## Goal of the exercise
All of the listing must be given again exactly, except that the images are dropped.
[[ Supplied data, beginning ]]
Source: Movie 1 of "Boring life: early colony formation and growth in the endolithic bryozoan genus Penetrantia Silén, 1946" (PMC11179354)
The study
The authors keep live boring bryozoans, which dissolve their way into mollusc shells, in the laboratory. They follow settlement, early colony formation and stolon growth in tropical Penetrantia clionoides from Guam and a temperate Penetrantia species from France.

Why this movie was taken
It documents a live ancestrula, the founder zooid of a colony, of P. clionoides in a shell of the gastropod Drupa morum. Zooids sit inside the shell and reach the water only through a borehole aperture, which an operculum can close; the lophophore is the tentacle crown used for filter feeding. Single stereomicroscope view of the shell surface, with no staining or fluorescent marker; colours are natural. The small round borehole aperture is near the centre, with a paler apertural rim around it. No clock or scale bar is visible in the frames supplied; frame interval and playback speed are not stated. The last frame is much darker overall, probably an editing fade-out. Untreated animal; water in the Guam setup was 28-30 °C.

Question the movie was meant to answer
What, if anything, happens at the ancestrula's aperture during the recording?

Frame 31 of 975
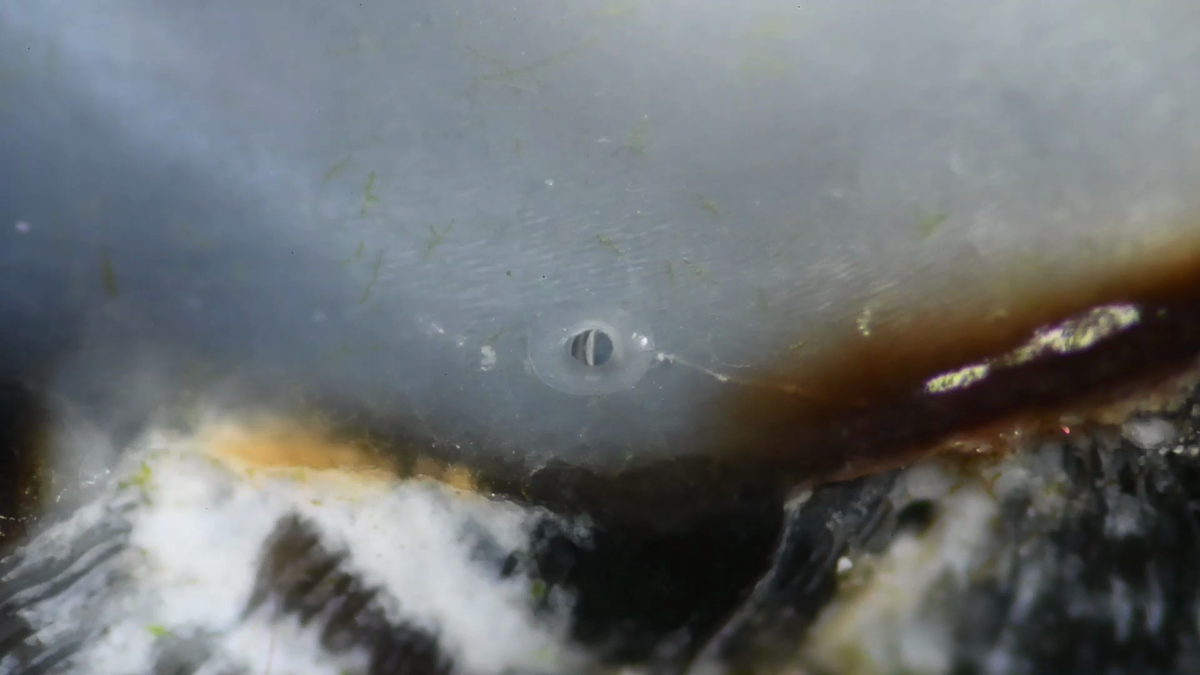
The ancestrula, the zooid formed by metamorphosis of the settled larva, lies hidden inside the Drupa shell, and only its doorway reaches the surface. Its soft body occupies a cavity dissolved in the carbonate, and the borehole aperture is its route to food, with a pale rim around it. In bryozoans generally, body-wall muscles raise the coelomic fluid pressure, which everts the tentacle sheath and pushes out the lophophore; cilia on the tentacles then drive the feeding current. A large retractor muscle can pull the crown back within a fraction of a second, and in Penetrantia opercular muscles then shut the lid. The recording tests whether this untreated founder works its doorway, and perhaps feeds.

The polypide is now withdrawn, since no tentacles project above the shell. A pale, slightly curved bar crosses the dark aperture. It is probably the operculum's edge, seen with the lid tilted ajar, which would suggest a pause before emergence or after retraction. A ridge on a closed lid could look similar, and only movement will decide. The fine pale thread leading away from the rim might mark a stolon beneath the surface, but it could equally be a shell scratch or surface material.

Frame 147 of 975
[[ Supplied data, end ]]
## Exercise result
Source: Movie 1 of "Boring life: early colony formation and growth in the endolithic bryozoan genus Penetrantia Silén, 1946" (PMC11179354)
The study
The authors keep live boring bryozoans, which dissolve their way into mollusc shells, in the laboratory. They follow settlement, early colony formation and stolon growth in tropical Penetrantia clionoides from Guam and a temperate Penetrantia species from France.

Why this movie was taken
It documents a live ancestrula, the founder zooid of a colony, of P. clionoides in a shell of the gastropod Drupa morum. Zooids sit inside the shell and reach the water only through a borehole aperture, which an operculum can close; the lophophore is the tentacle crown used for filter feeding. Single stereomicroscope view of the shell surface, with no staining or fluorescent marker; colours are natural. The small round borehole aperture is near the centre, with a paler apertural rim around it. No clock or scale bar is visible in the frames supplied; frame interval and playback speed are not stated. The last frame is much darker overall, probably an editing fade-out. Untreated animal; water in the Guam setup was 28-30 °C.

Question the movie was meant to answer
What, if anything, happens at the ancestrula's aperture during the recording?

Frame 31 of 975
The ancestrula, the zooid formed by metamorphosis of the settled larva, lies hidden inside the Drupa shell, and only its doorway reaches the surface. Its soft body occupies a cavity dissolved in the carbonate, and the borehole aperture is its route to food, with a pale rim around it. In bryozoans generally, body-wall muscles raise the coelomic fluid pressure, which everts the tentacle sheath and pushes out the lophophore; cilia on the tentacles then drive the feeding current. A large retractor muscle can pull the crown back within a fraction of a second, and in Penetrantia opercular muscles then shut the lid. The recording tests whether this untreated founder works its doorway, and perhaps feeds.

The polypide is now withdrawn, since no tentacles project above the shell. A pale, slightly curved bar crosses the dark aperture. It is probably the operculum's edge, seen with the lid tilted ajar, which would suggest a pause before emergence or after retraction. A ridge on a closed lid could look similar, and only movement will decide. The fine pale thread leading away from the rim might mark a stolon beneath the surface, but it could equally be a shell scratch or surface material.

Frame 147 of 975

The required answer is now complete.